If you’ve ever spent time praying for someone who’s going through a hard time—just holding someone in your heart before God, and asking God for help—you’ve probably gotten the sense that God’s okay with delay. It doesn’t feel like God rushes to grant those prayers. When you’re somewhere in the middle of what St. John of the Cross called “the dark night of the soul,” it can feel an awful lot like wrestling with God; and God’s refusal to cooperate can leave you walking with a spiritual limp. That’s the power of this strange story: not that it makes sense on its own, or solves a neat theological problem, but that it gives such a beautiful image for that real experience of wrestling with God.
Some of you have heard me preach a couple hundred sermons by now; you know that I could probably wrap things up with a neat little bow in the next ninety seconds or so. But I want to resist that urge. I think that would cheapen things, somehow. I think it would miss the point. The divine wrestler renames Jacob to Yisrael, “he strives with God,” and from that day on his descendants, the people of God, would become known as Israel. If you ever hear “Israel” in church, in the liturgy or the readings, it’s not referring to the modern State of Israel, but to that idea of Israel as the faithful people of God, whose very name comes from the observation that our life of faith is a life of wrestling, and not of tidy answers.
So here’s an observation, rather than an answer: the ending of the story is very different from the contents of Jacob’s prayer. As he awaits the arrival of Esau and his 400 men, Jacob cries out to God, “Deliver me, please, from the hand of my brother, from the hand of Esau, for I am afraid of him; he may come and kill us all.” (Gen. 32:11)
And then night falls, and Jacob wrestles with God, and God does not answer Jacob’s prayer. God doesn’t give in and give him what he wants, like the unjust judge would. God doesn’t give him the means to escape from his brother. In fact, God literally slows him down with a blow to the hip, so that he cannot escape, so that all he can do is to walk humbly, limping toward his fate.
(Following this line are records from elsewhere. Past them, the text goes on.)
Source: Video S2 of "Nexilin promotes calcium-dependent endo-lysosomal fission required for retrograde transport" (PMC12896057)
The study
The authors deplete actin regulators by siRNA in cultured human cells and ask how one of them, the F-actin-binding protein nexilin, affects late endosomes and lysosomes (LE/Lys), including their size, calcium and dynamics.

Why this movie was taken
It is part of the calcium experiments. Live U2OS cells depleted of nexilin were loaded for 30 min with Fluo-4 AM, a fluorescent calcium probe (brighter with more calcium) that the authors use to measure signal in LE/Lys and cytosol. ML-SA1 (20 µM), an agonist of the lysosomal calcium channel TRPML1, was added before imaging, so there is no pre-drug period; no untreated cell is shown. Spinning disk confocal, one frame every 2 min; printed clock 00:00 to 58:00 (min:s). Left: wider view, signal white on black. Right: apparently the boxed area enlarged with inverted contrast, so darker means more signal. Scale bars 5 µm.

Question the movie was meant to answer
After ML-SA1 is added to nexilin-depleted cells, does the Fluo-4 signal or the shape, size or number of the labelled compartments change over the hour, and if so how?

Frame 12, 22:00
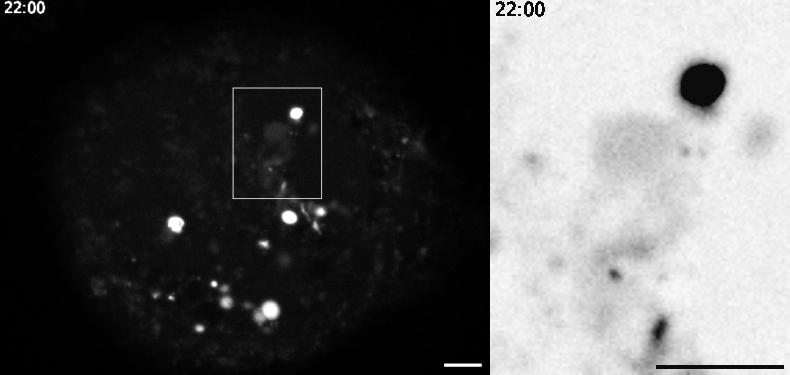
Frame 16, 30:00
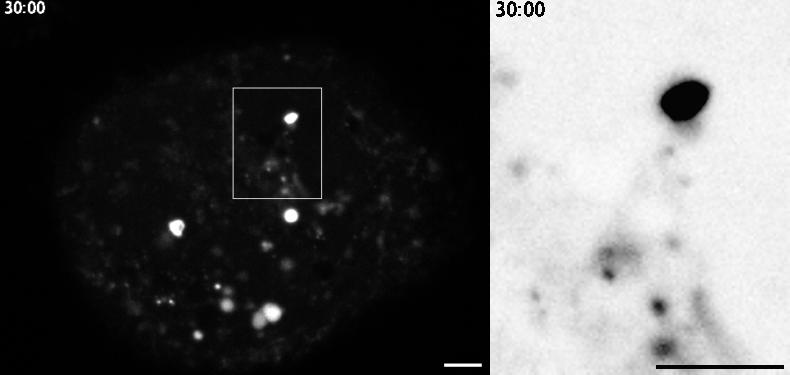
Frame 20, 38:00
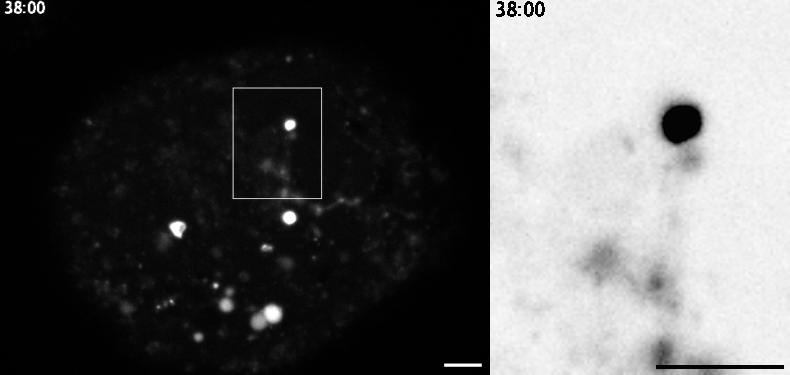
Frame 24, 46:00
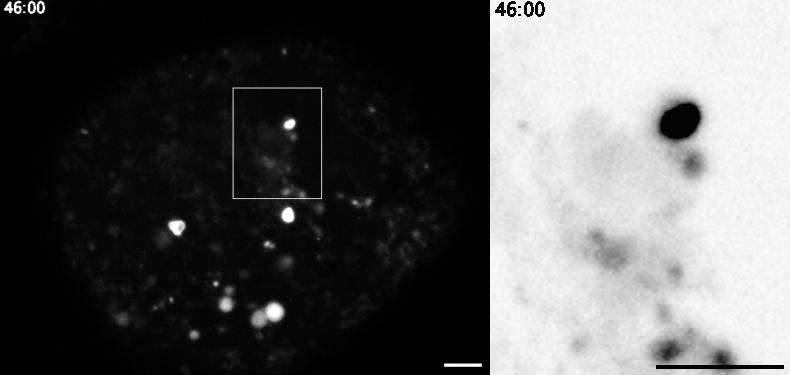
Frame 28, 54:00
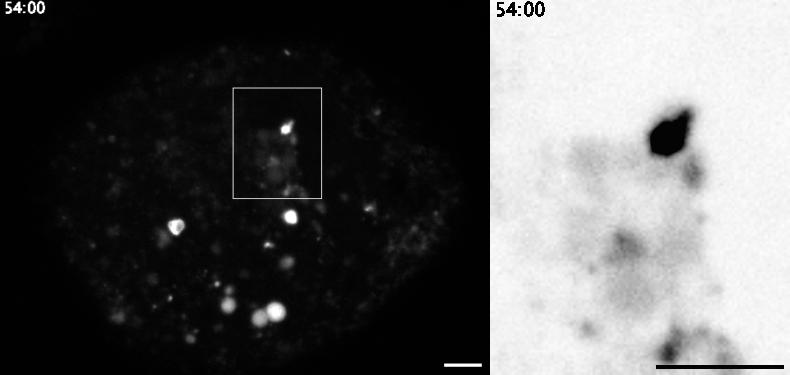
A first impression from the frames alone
A pale bud-like partner stays attached for about 40 min with a sharp brightness step and no confirmed scission. Seen: the bright body becomes pointed on one side at 18:00, and a pale lobe sits there from about 20:00 on. The two travel together, separate briefly (38:00, 46:00), touch again and are still close at 58:00. Inference: a continuous lumen should equalise a freely diffusing dye, so the lasting difference means separate lumens held by a tether, a very restrictive neck, or sorted or gel-like content. A stalled fission product or an arrested kiss-and-run partner fits, and would interest a study of an actin regulator, but loss of nexilin cannot be credited without controls.

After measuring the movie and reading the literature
Pale lysosome stays beside a brighter one
In one drug-treated cell lacking nexilin, a dim dye-filled compartment stays next to a much brighter one for over half an hour without visibly merging, but tracking does not show that the two are physically linked, and a failed split cannot be told from two neighbouring lysosomes.

Late endosomes and lysosomes constantly touch, exchange content and split. The first reader saw a pale bud stay on a bright body for about 40 min after a TRPML1 agonist and asked whether it is a stalled division. The tests that would decide this (dye recovery, 3D, membrane and actin labels, control cells) cannot be run on these data, and the one test that could be run went against a link: 20 of 35 other vesicle pairs, and 30 of 35 in the last 20 min, move less relative to each other than this body and lobe do.

The pale lobe itself is real (1 pair, 1 cell). It is there in every frame 10-30 and faintly earlier, as part of a strand at the body's edge at 8-14 min. Its distance from the body's centre grows from about 1.2-1.4 to 1.5-1.8 um and it swings partly round it. The reported gap at 38 min is shallow (80% of the lobe's net signal remains); the clearest is at 46 min (26%). Both travel over 2 um beyond general drift, so they do stay neighbours, but step-by-step co-motion is significant only over the whole period (p = 0.002), not in the last 20 min (p = 0.19).

The brightness step is only bounded, at about 2-3 fold or more, because the body is clipped in both panels. A small or defocused lobe would also look pale. Transfer of dye cannot be judged.

Of 4 bright bodies in the cell, 2 have a clear, continuous dim partner; 2 have faint, intermittent ones. The bottom pair is the cleaner, yet its steady spacing ranks third of 36 pairs within the range of unrelated ones, so it is no proof of a tether. In Video S1, one group of siNexilin#2 rings touches for about 110 min without agonist, and the control cell also has clusters. Nothing here can be credited to nexilin.

Best reading: separate compartments of unlike content lying close together, tethered or not (about 65%). A slow or arrested fission product remains possible (20%), in line with the paper's fewer and longer tubules, but no neck is seen.

The paper uses the movie as an example of tubulation and fission and does not discuss lasting pairs in the passages read. Attached, unmerged late endocytic organelles are already in print (PMC8186482), as are stalled late endosome buds (PMC9274145). What is left is a modest live example, useful mainly as a reason to measure pair lifetimes with unclipped dye, membrane label and controls.

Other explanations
1. Slow, arrested or completed-but-close fission product, about 20%. For: early strand, distance and valley increase with time; shared net travel; the paper reports fewer and longer fission tubules without nexilin. Against: no neck resolved; an open neck should equalise dye; relative motion not reduced.
2. Repeated kiss-and-run, about 5%. For: lobe trends brighter. Against: p = 0.065, no transfer step, and the body is clipped so a matching loss cannot be measured.
3. Optical: same content, but the lobe is small, partly out of focus or overlapping in projection, about 10%. For: one plane, lobe under about 1 um, clipped display. Against: shared net travel and the bottom pair, whose dim partner is nearly as wide as the bright body. The body's halo alone is rejected for frames 20-30: halo 11-21 grey at the lobe's distance against 55-138 net.
4. Nexilin effect: not testable, no Fluo-4 control or rescue movie. Video S1 control also has clusters.

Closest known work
Nearest: PMC8186482 (opened in passages): HeLa late endocytic organelles attached by ~25 nm filament tethers, and hourglass profiles with small pores, by EM after VAMP7/VAMP8 or CHMP6 loss. Same: attached, unmerged late endocytic organelles. Differs: EM, no calcium dye, no lifetimes. Left as new: only a live example, 2 pairs in 1 cell, of unlike Fluo-4 brightness lasting over 30 min beside each other, with the link unproven.
PMC9274145 (opened in passages): loss of type I coronins stalls late endosome buds before fission; same idea as the stalled-bud reading, with markers and 2-min movies.
PMC8610251 (opened in passages): background on kiss-and-run; spinning-disc imaging itself inhibits lysosome enlargement under PIKfyve inhibition.
PMC11599452 (abstract only): TRPML1 calcium release coupled to incoming vesicle fusions.
PMC12896057 (source): fewer, longer fission tubules without nexilin.

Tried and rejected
Mechanical link from reduced relative motion: came out against for the boxed pair (20 of 35 and 30 of 35 other pairs move less) and inconclusive for the bottom pair (rank 3 of 36). An earlier version of this report used the fixed spacing of the bottom pair as support for tethering; unlinked vesicles are about as steady, so that is withdrawn. Uncorrected steps of a vesicle far away (v1) correlated with the body as well as the lobe did (0.52 and 0.74), showing that drift dominates steps. Step correlation in frames 20-30: p = 0.19. Excess of dim partners near bright bodies: 0.75 against 0.46 expected, but only 4 bodies re-counted in 5 frames. Halo as the lobe: rejected for frames 20-30. Dye exchange: not measurable, clipped. Lobe brightening: trend only. Automatic peak search before frame 12 latched onto the large vesicle and was not used.

God does not deliver Jacob from the hands of Esau; God delivers him into the hands of Esau. But it turns out that God knew all along what Jacob did not. The hands of Esau are not hands of violence. They are hands of love. The arm of his brother is not raised for a blow, but for an embrace.
Jacob wrestles with God, and God does not grant Jacob what he asks. Because the outcome God has in mind is so much more than anything that Jacob even thought to pray for.
There are no easy answers to our prayers. We rarely get to wake up in the morning, like Jacob, and see all our problems solved. There’s a reason that the apostle Paul has to urge his readers, again and again, to be patient and persistent, reminding them always of the need to endure.
And yet even as we accept that God might not immediately answer our prayers—even as we prepare ourselves to endure the world as it is—we hold fast to the faith that Paul proclaimed, which is the faith that God is preparing for us things better than we can imagine. That “weeping may spend the night, but joy comes in the morning” (Psalm 30:5)—however long that night may be. That on the other side of death lies not the abyss, but new life. That “The Lord shall preserve you from all evil; * it is he who shall keep you safe. The Lord shall watch over your going out and your coming in, * from this time forth for evermore.” (Psalm 121:7-8) Amen.